BEGIN Task input

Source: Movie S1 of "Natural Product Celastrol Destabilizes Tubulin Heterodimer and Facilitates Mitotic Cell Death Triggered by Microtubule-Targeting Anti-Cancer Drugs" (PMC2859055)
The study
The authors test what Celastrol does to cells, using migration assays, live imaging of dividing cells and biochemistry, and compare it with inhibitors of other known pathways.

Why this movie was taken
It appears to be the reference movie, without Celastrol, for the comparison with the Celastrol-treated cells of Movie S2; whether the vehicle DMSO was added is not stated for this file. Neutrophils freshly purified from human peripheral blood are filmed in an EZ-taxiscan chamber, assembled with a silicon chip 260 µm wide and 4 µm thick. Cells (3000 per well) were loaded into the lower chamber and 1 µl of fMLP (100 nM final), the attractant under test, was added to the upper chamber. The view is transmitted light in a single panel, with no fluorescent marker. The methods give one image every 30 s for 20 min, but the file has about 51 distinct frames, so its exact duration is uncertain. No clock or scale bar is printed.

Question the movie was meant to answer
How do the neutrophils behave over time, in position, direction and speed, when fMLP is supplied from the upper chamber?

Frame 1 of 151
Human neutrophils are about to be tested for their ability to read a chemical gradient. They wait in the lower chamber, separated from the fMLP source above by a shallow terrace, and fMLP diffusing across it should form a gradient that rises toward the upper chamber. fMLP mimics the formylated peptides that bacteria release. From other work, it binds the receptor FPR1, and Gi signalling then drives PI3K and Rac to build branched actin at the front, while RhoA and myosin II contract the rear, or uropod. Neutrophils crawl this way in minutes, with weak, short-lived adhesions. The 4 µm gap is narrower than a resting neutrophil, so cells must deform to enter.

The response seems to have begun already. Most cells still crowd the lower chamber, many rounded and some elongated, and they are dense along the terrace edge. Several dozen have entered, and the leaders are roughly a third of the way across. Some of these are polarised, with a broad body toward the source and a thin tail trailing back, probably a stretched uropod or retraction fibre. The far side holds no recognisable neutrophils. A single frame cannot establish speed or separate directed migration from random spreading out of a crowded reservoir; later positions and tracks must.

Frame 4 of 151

END Task input

All records above are to be output again exactly as they stand.

Reply:
Source: Movie S1 of "Natural Product Celastrol Destabilizes Tubulin Heterodimer and Facilitates Mitotic Cell Death Triggered by Microtubule-Targeting Anti-Cancer Drugs" (PMC2859055)
The study
The authors test what Celastrol does to cells, using migration assays, live imaging of dividing cells and biochemistry, and compare it with inhibitors of other known pathways.

Why this movie was taken
It appears to be the reference movie, without Celastrol, for the comparison with the Celastrol-treated cells of Movie S2; whether the vehicle DMSO was added is not stated for this file. Neutrophils freshly purified from human peripheral blood are filmed in an EZ-taxiscan chamber, assembled with a silicon chip 260 µm wide and 4 µm thick. Cells (3000 per well) were loaded into the lower chamber and 1 µl of fMLP (100 nM final), the attractant under test, was added to the upper chamber. The view is transmitted light in a single panel, with no fluorescent marker. The methods give one image every 30 s for 20 min, but the file has about 51 distinct frames, so its exact duration is uncertain. No clock or scale bar is printed.

Question the movie was meant to answer
How do the neutrophils behave over time, in position, direction and speed, when fMLP is supplied from the upper chamber?

Frame 1 of 151
Human neutrophils are about to be tested for their ability to read a chemical gradient. They wait in the lower chamber, separated from the fMLP source above by a shallow terrace, and fMLP diffusing across it should form a gradient that rises toward the upper chamber. fMLP mimics the formylated peptides that bacteria release. From other work, it binds the receptor FPR1, and Gi signalling then drives PI3K and Rac to build branched actin at the front, while RhoA and myosin II contract the rear, or uropod. Neutrophils crawl this way in minutes, with weak, short-lived adhesions. The 4 µm gap is narrower than a resting neutrophil, so cells must deform to enter.

The response seems to have begun already. Most cells still crowd the lower chamber, many rounded and some elongated, and they are dense along the terrace edge. Several dozen have entered, and the leaders are roughly a third of the way across. Some of these are polarised, with a broad body toward the source and a thin tail trailing back, probably a stretched uropod or retraction fibre. The far side holds no recognisable neutrophils. A single frame cannot establish speed or separate directed migration from random spreading out of a crowded reservoir; later positions and tracks must.

Frame 4 of 151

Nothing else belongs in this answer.